There were several attempts to tame the ebb and flow of the Mon and her tributaries. In 1841, Monongahela Navigation Company opened a series of small dams to maintain the river level. Attempts at canal building along the Youghiogheny River were ruined by flooding and the connection to the C&O Canal along the Potomac never materialized. In the 1860s, the river valleys, and former canal beds, provided natural paths for easy grades. The Baltimore and Ohio Railroad and its competitors found the river routes provided an advantage over the dificult routes faced by the Pennsylvania Railroad.

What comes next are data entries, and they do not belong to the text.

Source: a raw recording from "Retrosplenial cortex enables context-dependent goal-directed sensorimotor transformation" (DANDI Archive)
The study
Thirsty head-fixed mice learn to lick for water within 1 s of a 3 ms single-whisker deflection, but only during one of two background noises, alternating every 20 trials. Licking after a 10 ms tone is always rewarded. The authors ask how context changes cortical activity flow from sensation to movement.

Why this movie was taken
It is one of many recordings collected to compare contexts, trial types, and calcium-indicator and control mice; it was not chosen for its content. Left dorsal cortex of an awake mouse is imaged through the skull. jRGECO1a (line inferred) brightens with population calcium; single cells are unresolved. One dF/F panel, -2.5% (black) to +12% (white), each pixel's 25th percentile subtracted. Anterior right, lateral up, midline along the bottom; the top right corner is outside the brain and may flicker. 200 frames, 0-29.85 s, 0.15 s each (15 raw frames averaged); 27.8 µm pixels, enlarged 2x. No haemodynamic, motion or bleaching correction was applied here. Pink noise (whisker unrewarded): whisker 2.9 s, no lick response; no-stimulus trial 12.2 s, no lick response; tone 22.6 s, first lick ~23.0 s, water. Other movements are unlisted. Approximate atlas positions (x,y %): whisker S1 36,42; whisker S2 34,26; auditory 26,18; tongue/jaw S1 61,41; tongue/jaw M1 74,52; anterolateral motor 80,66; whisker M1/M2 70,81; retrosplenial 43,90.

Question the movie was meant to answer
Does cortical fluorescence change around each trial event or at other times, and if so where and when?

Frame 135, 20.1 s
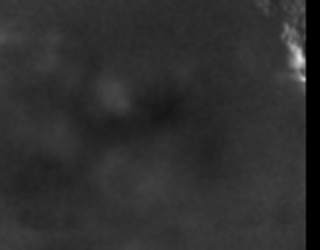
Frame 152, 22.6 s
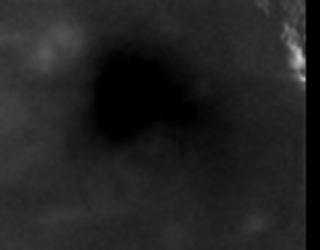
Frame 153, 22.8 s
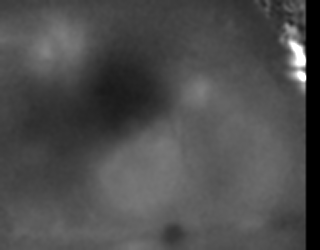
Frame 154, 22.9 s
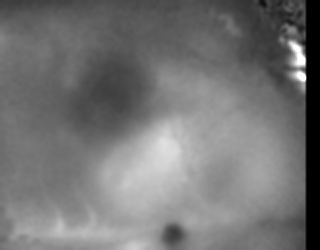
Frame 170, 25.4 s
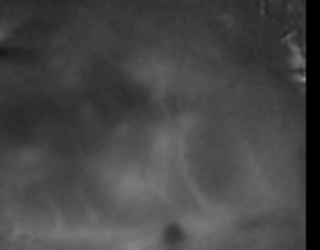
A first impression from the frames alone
Deep, sharply bounded trough over whisker S1 forms before the tone and fills last. Seen: a dark core is present by 22.1 s and by 22.6 s covers whisker S1 below the -2.5% floor. At 22.8 s limb S1, frontal cortex and a focus beside tongue/jaw S1 rise, while the remaining trough is centred nearer whisker S1 and has a straight boundary with the limb block. It is still the lowest region at 22.9 s. Inference: synchronous neuronal silence fits the fast reshaping better than blood volume alone, and the anterolateral part refills before whisker S1. Movement-related suppression may delay the refill, but cannot explain a trough that began before the tone unless preparation started early.

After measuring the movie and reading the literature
Brief quiet patch in whisker cortex before tone
A patch of whisker-touch cortex in an awake mouse dimmed for about half a second around a tone, starting before it; patches like it came and went in every calcium movie opened, and meeting the tone was no more than chance would give.

A patch over whisker and lateral S1 really does go dark before the tone. From 21.6 s a low region drifts over S1; at 22.05 s its core is beside whisker S1, and from 22.35 s it is on the display floor. Frames 148-150 precede the tone; the spread to tongue/jaw S1 is in frame 152, just after it. Noise, image shift and repeated frames do not explain it. Its depth and edge are hidden by clipping.

The other claims weaken against other moments. The straight border with the limb block lies within about 1% of image height of the same place in 11 of 11 other frames with a bright limb area, so it belongs to that area. The late filling is under one frame, exaggerated by clipping, and shared by visual cortex. A dark residue over whisker S1 also follows the tone in the second session, where only a shallow trough came first; it is missing at two non-trial movement onsets, so it may go with the tone or lick. Old trough plus ordinary lick wave is enough.

What is the trough? Comparable patches appear over visual and lateral S1 cortex in this movie, and in 5 of 5 calcium movies from 4 mice; 0 of 200 tdTomato frames show one. Speed, locality and this control favour a drop in neuronal activity over blood volume. That is an inference: there is one control mouse, no spiking, no haemoglobin channel.

I first thought such troughs belong to stillness. A movement proxy outside the brain supports this in both PB176 movies (38/140 low-motion against 4/60 high-motion frames; 48/141 against 6/59), but PB189 and PB178 go the other way and PB188 is flat. After removing the field median it fails in the main movie as well. The claim is therefore limited to absolute dimming in this mouse.

Is it tied to the tone? A whisker S1 trough came within 0.75 s before 1 of 4 tones and 4 of 17 trial times, 4.1 expected by chance. Such troughs are rare in this movie (two episodes), so this single coincidence stands out, but other tones do not repeat it. A weak link cannot be excluded with four tones.

The source paper, in the passages read, averages trials, subtracts 250 ms of baseline and treats pre-stimulus activity as correlations. Local deactivation of V1 or whisker S1 in awake rodents is already known from electrical recordings and local spontaneous patterns from voltage imaging. This is a clear example of a known kind. Unclipped, blood-corrected data with spiking and face video would settle the cause.

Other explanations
1. Blood volume, about 0.1: signal is uncorrected, vessels change brightness slowly here (frames 114-119), and the control is one mouse with no lick or tone trial in its clip. Against: over 2% fall in 0.3 s, return in one or two frames, local patch, 0 of 200 tdTomato frames. 
2. Preparation or anticipation tied to tone or lick, about 0.08: for it, the event lies just before this tone and whisker S1 troughs are rare in this movie (base rate 0.08 for a 0.75 s window, 0.05 in still windows). Against: 1 of 4 tones, 4 of 17 trial times v 4.1 expected; a lateral S1 dip of -3.1% also precedes the no-stimulus time at 12.2 s. With 4 tones a weak link cannot be excluded. 
3. Tone-evoked suppression adding to frame 152 only, about 0.2 as a contributor, not exclusive: tongue/jaw S1 falls just after this tone, but not after the tones in the second PB176 session (-0.9, -0.9%) or PB189 (rising). 
4. Movement-linked suppression, about 0.05 for this event: image was steady until 152-153, though troughs do occur during motion in other mice. 
5. Motion, bleaching or display, about 0.02.

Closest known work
Nearest: PMC6331430 (opened by keyword), review of cortical states of wakefulness: large slow fluctuations in barrel cortex in quiet wakefulness, and local activation or deactivation, with V1 and wS1 in different states (citing Fernandez 2017 and Vyazovskiy 2011, not opened). Same: local, awake, V1 and wS1 separately. Differs: membrane potential/LFP; left as new only the calcium-image view of single area-sized pauses, whose link to stillness I could confirm only in PB176. 
PMC10015011 (opened): awake voltage imaging, 1-4 Hz power and many local wave patterns; differs: phase patterns, no task. 
PMC8285666 (opened): orofacial cortex deactivated after a whisker stimulus, in calcium and firing; differs: evoked, averaged, not whisker S1. 
PMC9876570 (abstract only): cortical deactivation around awake hippocampal ripples; a possible cause, not testable here. 
PMC12119086 (opened): haemodynamic occlusion can match sensor-size signals; the main caution.

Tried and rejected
Motion or repeated frames: rejected. Straight edge as a property of the trough: rejected. Lingering suppression from 'fills last': not supported; whisker S1 rises less than limb and frontal cortex at other onsets too (+3.0 and +2.2% v limb +4.9 and +5.5%), although auditory and visual areas rise as little or less in some. Spatial correlation of the 152-154 rise with five other onsets: 0.64-0.79. 'Troughs vanish with movement': a limb-brightness split agreed in 5 of 5 movies (e.g. 42/140 v 3/60) but is circular; an independent proxy agreed only in the two PB176 movies, so the general claim was dropped. Raw tdTomato block drop of -5.1%: the largest is -2.0% once the corner is masked. 
Projection/averaging/excerpting: averaging 15 raw frames blurs events under 0.15 s but cannot make a patch lasting 3+ frames; subtracting a per-pixel constant (25th percentile) shifts depth, not timing; the -2.5% floor flattens the core and makes its outline look sharp; a 30 s excerpt chosen around trials makes one coincidence easy to find.

Yet, the rivers continued to allow cheap and easy transport of coal, coke, limestone. With the constant flow of water, the rail transport of iron ore, and an efficient method of shipping massive products, the wide river plains were natural sites for iron and steel manufacture. It was glass that was the valley's first major industry, but soon enough iron and steel overshadowed everything else. For over 100 years, the Mon River valley was the focal point of America's industrial might. The constant glow of the furnaces was a landmark to airline pilots; the smoke and grime seen as oppressive today was a symbol of prosperity. The 20 miles between Pittsburgh's South Side and Clairton were a nearly continuous amalgamation of steel mills. Today, only three facilities continue to operate: Edgar Thomson Works in Braddock, Irvin Works in West Mifflin and the Clairton Coke Works.

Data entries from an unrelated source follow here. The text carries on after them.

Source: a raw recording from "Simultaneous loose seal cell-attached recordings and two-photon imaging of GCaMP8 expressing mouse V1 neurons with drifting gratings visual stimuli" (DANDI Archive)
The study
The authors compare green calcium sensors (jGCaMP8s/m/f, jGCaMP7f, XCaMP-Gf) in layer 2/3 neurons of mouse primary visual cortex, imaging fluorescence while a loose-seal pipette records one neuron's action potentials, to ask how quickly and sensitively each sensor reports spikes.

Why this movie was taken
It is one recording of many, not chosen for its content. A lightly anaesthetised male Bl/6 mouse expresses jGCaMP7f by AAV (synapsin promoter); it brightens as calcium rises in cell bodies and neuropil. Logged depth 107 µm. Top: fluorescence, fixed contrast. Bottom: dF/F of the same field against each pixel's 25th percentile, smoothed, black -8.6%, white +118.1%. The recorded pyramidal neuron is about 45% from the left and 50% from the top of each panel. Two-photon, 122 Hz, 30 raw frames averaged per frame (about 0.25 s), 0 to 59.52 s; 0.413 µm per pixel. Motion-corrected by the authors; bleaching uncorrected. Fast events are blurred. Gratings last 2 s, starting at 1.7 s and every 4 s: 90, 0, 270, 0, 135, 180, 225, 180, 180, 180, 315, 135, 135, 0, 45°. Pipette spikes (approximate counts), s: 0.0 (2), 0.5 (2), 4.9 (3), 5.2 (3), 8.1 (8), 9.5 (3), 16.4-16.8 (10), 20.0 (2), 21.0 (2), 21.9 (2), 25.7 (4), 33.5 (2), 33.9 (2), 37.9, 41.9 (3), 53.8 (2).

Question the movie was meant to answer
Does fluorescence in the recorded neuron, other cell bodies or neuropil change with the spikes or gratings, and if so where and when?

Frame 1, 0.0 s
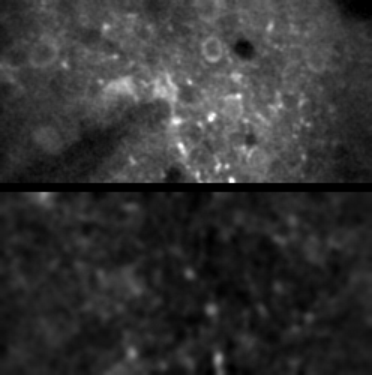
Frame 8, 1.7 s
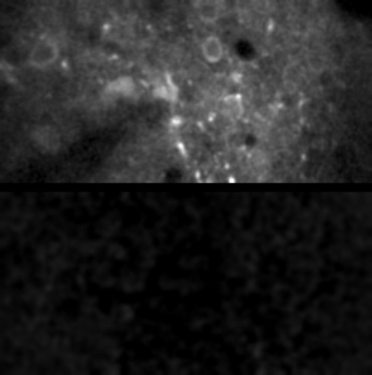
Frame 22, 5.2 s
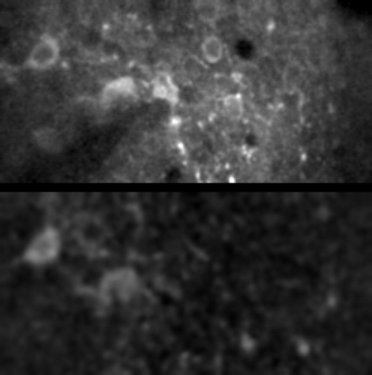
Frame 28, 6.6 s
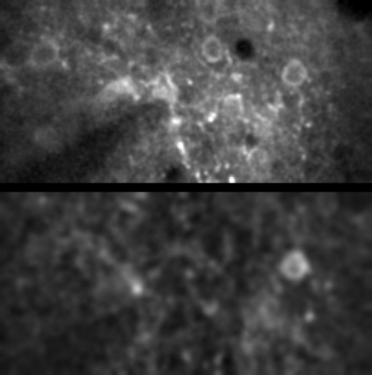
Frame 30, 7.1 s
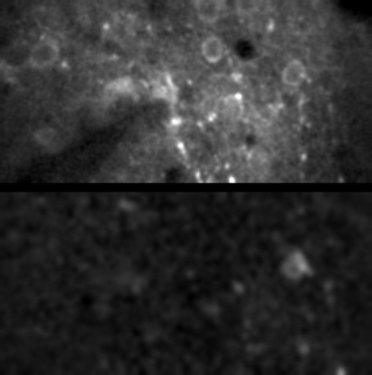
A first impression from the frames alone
The recorded neuron is silent from about 0.25 s after every grating onset until about 0.3 s after offset, and spikes almost only in blanks. Referred to the nearest grating onset, all 16 listed spike events (about 51 spikes) fall either 2.3-4 s into the 4 s cycle or within about 0.2 s of an onset. None falls in the remaining half of the cycle, across all eight directions. The frames agree: every clear somatic rise (5.4, 8.4, 9.6, 16.5, 25.8 s) falls in a blank or within about 0.2 s of a grating onset. The notes call this 'no consistent grating response', but the timing looks like suppression by gratings with release in blanks. Suppressed-by-contrast cells are known in the early visual system. Surround suppression, or gratings interrupting anaesthetic up states, could give the same pattern. The window was chosen after seeing the data and spike times are approximate.

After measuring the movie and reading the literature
Recorded neuron stays quiet during most of each grating
In one minute of recording, none of 51 listed spikes from one visual-cortex neuron in a lightly anaesthetised mouse fell in the main part of a moving striped pattern; they came just after a pattern appeared or in the grey pauses, but with so few bursts it is not shown that the pattern silenced the cell.

What is missing comes first. Whether gratings silence this neuron needs the full spike trace, repeats of the same cell and its membrane potential, and none was available. Of the tests that could be run, the split by time came out weak: neither half of the clip is significant alone (p 0.087 and 0.29), and after 21.5 s the cell fires too little in blanks for its silence in gratings to mean anything.

What is seen is simple. In one cell, over one minute, 0 of 16 listed events (0 of 51 spikes) fall between 0.25 and 2.25 s after a grating onset; 14 spikes fall in the first quarter second and 37 in the rest of the blank. Over the whole clip, shuffled intervals rarely empty any half-cycle (0.2%), but the pattern was noticed first and tested later. Jitter of 0.15 s in the spike times would move two or three events into the gap.

Averaging and excerpting matter. The spikes come from the pipette, so averaging 30 imaging frames did not create the gap, though times are rounded and thresholded. The excerpt is 60 of 160 s, so a gap this clean could vanish in the rest. In the averaged movie every clear soma rise matches a listed burst and none starts in the gap, but doublets mostly sit near noise, four of six onset events are not clear, and one equally small step lies inside a grating at 47.0 s.

The reader's interpretation must be narrowed. Six of 16 events come just after onset, so the cell does not fire almost only in blanks; one is too early to be evoked. Before 21 s it bursts in blanks; afterwards six of seven events are at onsets. I expected the onset spikes to accompany a stronger field response, but the neuropil step is the same at onsets with and without spikes (p 0.39).

The network itself is not silenced: neuropil is higher in gratings and a neighbour has 12 of 13 rises in them. Among the other recordings, 1 of 5 shows a similar gap, the same mouse's other neuron does the opposite, and three are too sparse.

The best account is a sparse cell not driven by the sustained grating, with some onset spikes and blank-time bursts. Chance grouping and true suppression remain open, and no mechanism was tested. Cells suppressed by contrast are already described in mouse V1 (review); keyword searches of the source paper found nothing on this. What is left as new is one cell's timing.

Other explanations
1. Chance grouping of a few bursts, with the window chosen afterwards, about 28%. For: about 11 bouts; neither half significant alone (p 0.087, 0.29); behaviour changes at about 21 s; only 1 of 5 other movies similar. Against: whole-clip p about 0.002 with the half-cycle free to sit anywhere.

2. Genuine suppression of ongoing firing by full-field gratings (surround suppression or suppressed-by-contrast-like), about 22%. For: in 0-21.5 s, 9 of 9 events in blanks where 8.8 would be expected in an equally long gap. Against: those 9 make only 6 bouts in five gratings; onset spikes; spike-free soma level not lower; untestable after 21.5 s. Not shown for 'all eight directions': five of the eight (90, 270, 225, 315, 45 deg) were shown once each, the last cut short, and 180 deg four times.

3. Gratings interrupt anaesthetic up states network-wide, about 4%. Against: neuropil rises in gratings (2.9 to about 8%) and is lowest in late blanks; neighbour cellR has 12 of 13 rises in gratings; the same mouse's other neuron fires in gratings.

4. Artefact (spike threshold, clock offset, injected current), about 1%. A small subset of cells was microstimulated; whether this one was is unknown. Soma rises match the larger listed bursts.

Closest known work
Nearest opened: PMC6119723 (by keyword), a review: suppressed-by-contrast cells decrease firing below baseline for either contrast sign and are reported in mouse thalamus and V1 (citing Niell and Stryker 2008). Same: less firing during a high-contrast pattern. Differs: this cell also has spikes at onset, and a very low baseline. Left as new: only this one cell's timing.

PMC3040721 (Niell and Stryker 2008): tried, not in the open collection; not read.

PMC4338011 (opened by keyword): full-field gratings in eight directions in isoflurane-anaesthetised mouse V1; stimulation breaks correlated spontaneous activity; cites weaker surround suppression under anaesthesia. Same: similar preparation and stimulus. Differs: population correlations, no single-cell blank preference.

PMC12369306 (opened by keyword): anaesthetised mouse V1; flashed bars give robust onset and sometimes offset spiking. Same: transients. Differs: stimulus and optogenetics.

PMC5946730 (opened by keyword): its model assumes pyramidal cells are not suppressed by stimuli, 'as seen in the data' (population level, awake mice); this points against suppression as a common rule. PMC10727357 (opened by keyword): no match. PMC7092962 (opened by keyword): raises surround suppression by full-screen gratings as a reason for weak superficial responses. PMC5519560 (opened by keyword): visually driven neuropil. PMC3661981 (abstract only): most V1 neurons are suppressed by large stimuli.

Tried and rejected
Circular-shift test: uninformative because the window was fitted to the data. My own earlier argument that onset spikes accompany a larger field-wide onset response: failed, neuropil step p 0.39. The larger soma step at spiking onsets (p 0.003) is not used, because non-spiking onsets include decay from preceding bursts. Up-state interruption: neuropil and cellR rise in gratings. Motion and screen light: absent. A general property of recorded cells: contradicted by 15971985. Pure offset response: contradicted by events at 2.7-3.8 s. Calcium cannot exclude single spikes. Two scripts failed and were rerun as a check.

With the passing of the Steel Era, the Mon Valley declined severely. The blue skies returned and the hillsides were able to green again, but the towns which had grown up around the mills struggled to find new life. In many places, the factories have been completely erased leaving massive tracts of flat, vacant riverfront property. The Eliza Furnace site has become the Pittsburgh Technology Center with partnerships between higher education and high technology companies. The Homestead Works, site of the violent clash in 1892 which gave rise to labor unions, is now being reclaimed as a bit of suburbia surrounded by the former mill town. In Duquesne and McKeesport, the county's Regional Industrial Development Corporation has created industrial/business incubators to spur reinvestment and job opportunities in the valley.
And through it all the river continued its muddy flow. Slower than the Allegheny River, and overpowered when they join at the Point to become the Ohio, the power of the Mon is found on its surface. It is still one of the busiest conduits for transportation -- especially of bulk materials such as coal, coke and stone. Pittsburgh, at the Forks of the Ohio, remains one of the world's busiest inland ports: 44 million tons per year moves through the Port of Pittsburgh with about half of that on the Lower Monongahela. Yet the power of the Mon Valley is found not in its steel heritage, but in its resiliency in withstanding the changes.